Pepe hizo al felón una intempestiva visita nocturna a su casa y le exigió explicaciones, sin argumentos literarios, sino poniéndole el puño bajo la nariz. El colega no estaba para lances boxísticos (como sí lo estoy yo –advierto- que fui campeón universitario de peso welter), y acordaron la paz mediante un pago más bien simbólico (creo que fueron (creo que fueron treinta mil pesos de la época). Mal negocio, porque la mitad de ese dinero se fue en libaciones propedéuticas en el cobijo de López Velarde.
Hace una semana, publiqué mi crónica Escribir en Dictadura, donde cuento las peripecias que sufrimos durante los años de la dictadura militar-empresarial, aludiendo en ella a escritores ilustres, bien acomodados, defensores acérrimos del neoliberalismo a ultranza, como son Mario Vargas Llosa y Jorge Edwards, a quienes jamás he denostado como artífices de la palabra, sino como individuos que optaron por ser fieles a su clase social y que han gozado, y lo siguen haciendo, del beneplácito de medios de difusión vedados al resto de los escribas, máxime si son izquierdistas militantes o rojillos de sospecha.
Pues bien, un colega de escritura, quizá periodista, calificó el texto de «infame», sin referirse al contenido, sin esgrimir argumento alguno ni refutar algún juicio específico.
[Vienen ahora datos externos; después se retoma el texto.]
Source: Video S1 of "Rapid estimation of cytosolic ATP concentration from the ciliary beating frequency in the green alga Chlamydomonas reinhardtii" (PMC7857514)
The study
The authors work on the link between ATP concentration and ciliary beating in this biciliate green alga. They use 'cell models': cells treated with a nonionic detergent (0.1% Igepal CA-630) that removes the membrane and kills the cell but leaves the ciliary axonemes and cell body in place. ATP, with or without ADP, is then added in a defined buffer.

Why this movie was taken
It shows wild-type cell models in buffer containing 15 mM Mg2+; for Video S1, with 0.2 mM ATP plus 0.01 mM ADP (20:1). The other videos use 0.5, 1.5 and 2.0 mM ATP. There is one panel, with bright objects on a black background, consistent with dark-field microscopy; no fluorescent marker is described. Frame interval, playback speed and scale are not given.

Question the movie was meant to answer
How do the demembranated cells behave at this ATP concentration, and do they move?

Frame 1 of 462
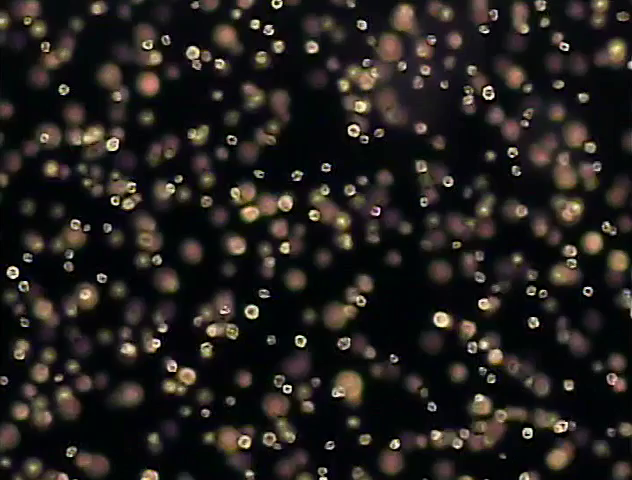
These Chlamydomonas cells are dead, yet their swimming machinery may still work. In a living cell, two anterior cilia beat in a breaststroke and pull the cell forward. Each contains an axoneme, nine doublet microtubules around a central pair, and dyneins split MgATP to slide the doublets; structural links and regulation turn that sliding into bending. Normally the cell's metabolism supplies the ATP. Here detergent has removed the membrane, so the cytosolic nucleotides should be lost and the added buffer sets the supply: probably 0.2 mM ATP with 0.01 mM ADP, if this is Video S1. In earlier work on cell models, beat frequency rose with ATP over the low range, and ADP also modulated dynein activity. The test is whether this dose lets enough dyneins cycle in coordination to propel the bodies, with no signalling or metabolism to help.

Several hundred cell bodies remain as compact, rounded units, many with a scattering rim around a darker interior, so extraction has not broken them apart. They lie at many depths, as the mix of sharp and defocused bodies shows, and most are separate, so many have room to swim. The cilia are not resolved, and one frame cannot distinguish swimming from drifting; displacement of individual bodies in later frames must answer that.

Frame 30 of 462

El hombre es controvertido en el ambiente, sobre todo –dicen- por su indefinición ideológica. Pero esto no es lo sustancial en un escritor, sino su literatura, su capacidad de crear a partir del lenguaje. Sinceramente, lo que he leído del señor de marras me parece tan precario como pretencioso, en busca de efectos publicitarios y mediáticos que poco o nada tienen que ver con un oficio de constante aprendizaje, en aras de la humildad, por otra parte, atributo del genio...
Como si fuese un colofón de su impotencia lingüística, profirió en FB una burda ironía elíptica que es inaceptable, porque alude a un pueblo honorable que ha regalado al mundo tan enormes escritores como Rosalía de Castro, Ramón del Valle-Inclán y Manuel Rivas.
Como yo le escribiera, hace años, al hijo de calabrés (italiano) Pedro Carcuro: «Haces mal, Pedro, en mofarte de los gallegos, siendo tú hijo de un modesto inmigrante calabrés. Debes saber que los italianos peninsulares, con ese prurito xenófobo de dudoso humor, se burlan de los calabreses, supuestamente por brutos y zafios».
Pero, bueno, también Dante Alighieri era italiano; florentino, a mayor abundamiento. No le exijamos a ninguna estirpe la perfecta selección de los genes.